In the middle of the night Sadie jolted awake. It took a moment to realize that the dark, dazzled field she was looking at was the surface of the canal. Nobody was on the street in front of the Anne Frank House. Wait. Here came a man and woman, walking along, no idea that Sadie was watching. She felt like a character in a European movie: perhaps the couple would dance. Perhaps one would murder the other, then toss the body into the canal. They kept on without talking. She looked at the water. A glittering something floated winkingly along the surface, sparkling, Tinker Bell gone for a dip—no, a slowly turning plastic bottle.

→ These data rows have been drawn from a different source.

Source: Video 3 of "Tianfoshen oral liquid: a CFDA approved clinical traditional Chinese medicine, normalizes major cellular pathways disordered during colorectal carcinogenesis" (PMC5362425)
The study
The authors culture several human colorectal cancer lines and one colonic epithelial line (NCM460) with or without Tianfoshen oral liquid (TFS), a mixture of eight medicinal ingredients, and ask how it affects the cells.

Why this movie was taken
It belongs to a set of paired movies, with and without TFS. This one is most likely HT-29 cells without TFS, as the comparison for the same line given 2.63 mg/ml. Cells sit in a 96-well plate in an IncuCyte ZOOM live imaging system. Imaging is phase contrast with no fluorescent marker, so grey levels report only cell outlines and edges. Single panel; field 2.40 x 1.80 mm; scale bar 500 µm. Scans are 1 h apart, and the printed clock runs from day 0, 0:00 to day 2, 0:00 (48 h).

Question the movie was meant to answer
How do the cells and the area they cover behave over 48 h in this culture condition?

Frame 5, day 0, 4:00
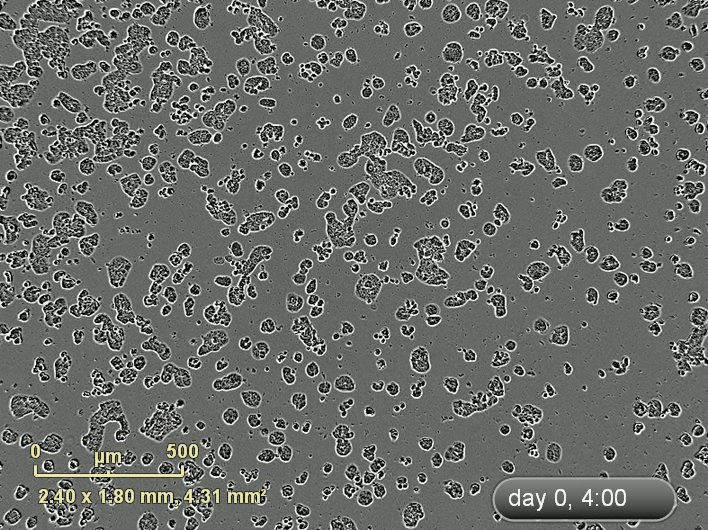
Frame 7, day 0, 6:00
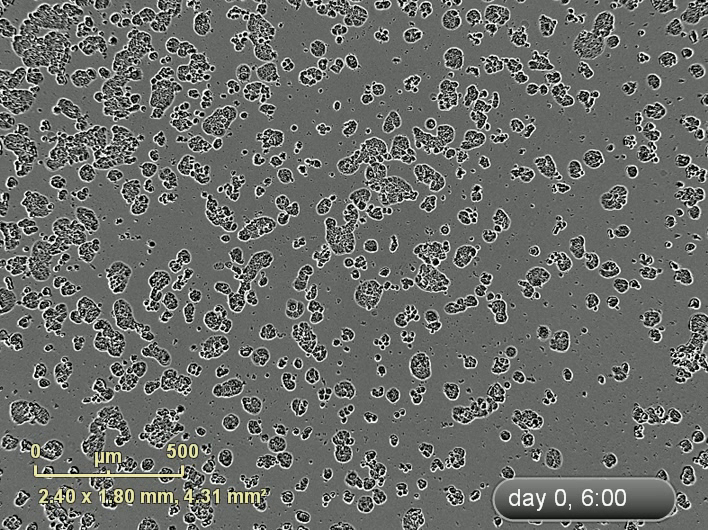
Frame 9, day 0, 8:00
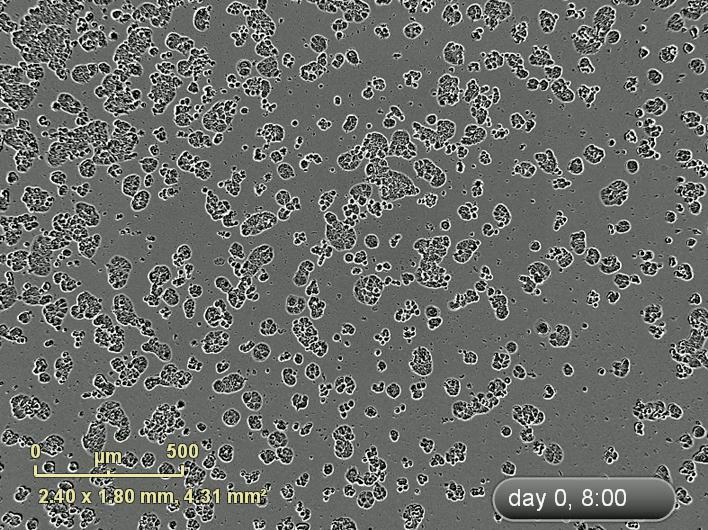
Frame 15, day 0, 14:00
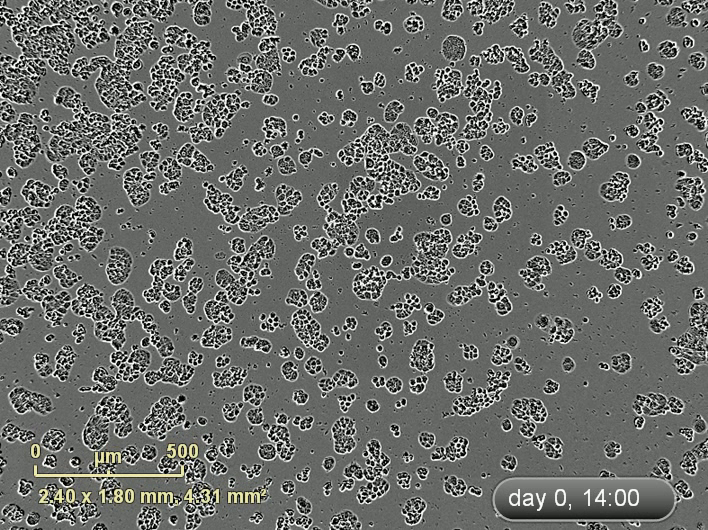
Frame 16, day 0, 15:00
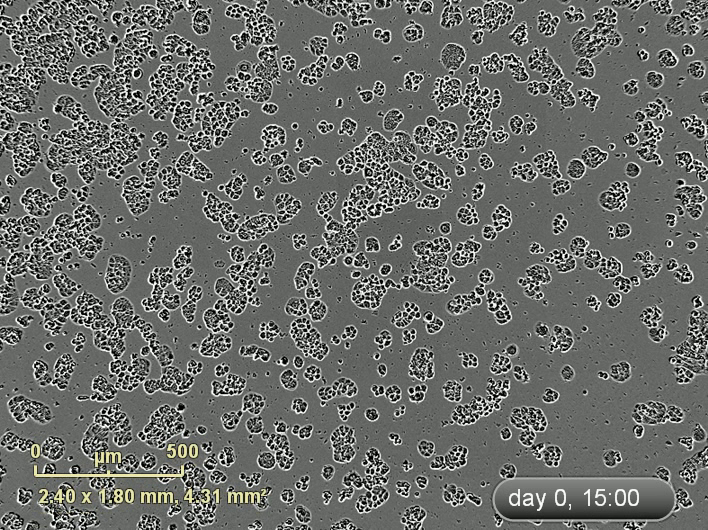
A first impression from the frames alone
Cover grows in a near-straight line, and cell gain slows on day two while a third of the plastic is still bare. My measured cover goes from about 26% at 4:00 to 46% at day 1, 0:00, 56% at day 1, 10:00 and 67% at day 2, 0:00, close to a constant gain per hour. Outlined cells roughly doubled in the first 24 h but rose only about 1.35-fold in the second. Exponential division with no loss would have added more on day two. Possible causes are edge-limited proliferation (interior cells stop cycling), medium depletion, or cells stacking so that projected area and outlines undercount them. This matters because a treated well could differ in geometry or stacking rather than in cycle time. The trend is measured; the cause is inferred.

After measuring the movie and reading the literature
Cell cover grows steadily as islands merge
In one field of probably untreated HT-29 cells, islands covered the dish at a nearly constant hourly gain until 36 hours and then more slowly; outward creep at one speed plus merging would give the same curve, but cell division was not measured.

The test that would settle the cause, mapping dividing cells inside islands, cannot be run: there is no nuclear marker, and outlines do not give a sound cell count. What follows is about covered area in one field, most likely untreated HT-29.

The cover claim holds. By a mask that follows islands well, cover rises from 35% at 4 h to 54% at 24 h and 73% at 48 h. Hourly gain is 0.94, 0.95 and 0.91 points to 36 h, then 0.71; pure exponential growth fits poorly. The shape survives six mask settings. Duplicate and missing scans do not matter.

The cell-count claim is weaker. Automatic blob counts give about 1.8-fold and then 1.3-fold, but depend on filter scale and follow covered area. Early islands hide their inner cells. This is not separate evidence that division slowed.

Measurements against edge-limited growth come first. Isolated islands did not keep a constant edge speed: medians were 0.33-0.52 um/h up to 24 h and 0.23-0.39 later, with few islands left. The expected faster relative growth of small islands appeared in only one of seven windows. None of three other usable control movies kept a strictly constant edge speed: NCM460 came close, SW480 sped up, LS174T wandered. A plain logistic curve fits as well.

In favour, gain per unit of free edge over the whole field stays at 0.54-0.61 um/h after 4 h although total edge falls by 30%. Widening the real 4 h islands at one speed, fitted on 8-20 h, predicted 73.1% cover at 48 h; 72.7% was seen. Exponential islands with overlap discarded predicted 79.3%. So steady advance with merging is sufficient for the field's cover, but not shown to be its cause. Edge division, pushing from inside, migration and flattening could all move an edge. Stacking and medium depletion are not excluded.

Lower relative growth at 36-48 h than at 12-24 h recurs in four of four other movies with a usable curve, one of them treated.

The paper plots only inhibition relative to control (Figure 1A) and does not discuss the control curve in the passages read; the supplement lists titles. Sub-exponential colony growth with constant boundary speed is established (PMC7174381), and local crowding laws have been fitted to confluence data (PMC13207371). The finding is real for area, unproven for cell number, and ordinary.

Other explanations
1. Exponential growth with overlap lost on collision and no other brake (about 20%): for, logit slope flat at 0.038-0.040/h from 4 to 36 h; against, the geometric version overshoots by 0.066 at 48 h.
2. Stacking or packing (about 40% as a contributor): for, some interiors blur and crowd by 48 h; against, several small islands flatten with larger-looking cells; no depth data.
3. Medium depletion or global slowdown (about 25% as a contributor): for, pooled isolated-island rates fall from 0.023-0.030/h on day 1 to 0.012-0.028/h on day 2, with slower edges; against, noisy (closing 2: 0.016, 0.025, 0.012; n = 18, 12, 6), islands still free late are selected slow growers (inference), and field edge speed ends at its 4-12 h value. Medium was renewed at the start.
4. Segmentation, halo or focus artefact as the whole effect (about 5%): shape is the same in six settings; halo loss on merging may add to the late bend.
5. Counting artefact behind at least part of the two-fold then 1.35-fold cells (about 60%): inner cells unresolved early.

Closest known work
Nearest: PMC7174381 (opened), a contact-inhibition model, which also describes an MDCK experiment: colony area grows exponentially, then sub-exponentially with constant boundary speed. Same: sub-exponential area and steady edge speed. Differs: single colonies, not many merging probable HT-29 islands. Left as new: only this field's numbers.
PMC13207371 (opened): local contact inhibition yields radial, logistic and Gompertz growth; fitted to confluence of seven cell lines. Differs: does not use this geometry; HT-29 not seen in the passages read.
PMC4506581 (abstract only): IncuCyte ZOOM assays fitted with Fisher-Kolmogorov, motility separated from proliferation; an initially vacant area, not islands.
PMC4487325 (abstract only): confluence as a growth measure.

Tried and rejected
Local-variance mask: far too wide. Islands still isolated at 48 h: only 3 usable, no significant day-one to day-two change (p = 0.75; rates rose in 1 and fell in 2). LoG counting as a true cell count: scale dependent and tied to cover. Autocorrelation ring for cell spacing: no valid ring. Counting cells by eye in isolated islands: not reliable at 3.4 um per pixel, no counts used. DLD-1 mask: fails on flat cells. Searches for an HT-29 edge-growth paper gave no direct hit.

She’d lied: she did feel different married, in an entirely practical way. For all the years of their life together, they’d never fully merged their finances—she’d arrived with debts, student and credit card, of which she’d felt ashamed, and burdened by—and she’d had a series of jobs, never particularly lucrative: working at oddball magazine after oddball magazine, writing for an alternative alternative newspaper—the actual alternative newspaper, the good one, had folded years ago—and lately she was teaching editing at Bunker Hill Community College. Jack had tenure at BU, and was kindly, and paid for most things. She hated the kindliness. Perhaps they would apply for joint everything, but no matter: now, if they divorced, she could get some of his money. She had no plans to, but she wondered at the thought of it. They were family now. She could demand things of him, because they were also hers.

“Goddammit,” said Jack in the morning, sitting on a white chair in the white kitchen, peering at his phone.

“What’s the matter?”

“Fucking Anne Frank,” he said to be funny, then thought better of it, “House. I’m about the thousandth in line to buy tickets for today.” He showed her the screen. It had a little animation of a stick figure walking.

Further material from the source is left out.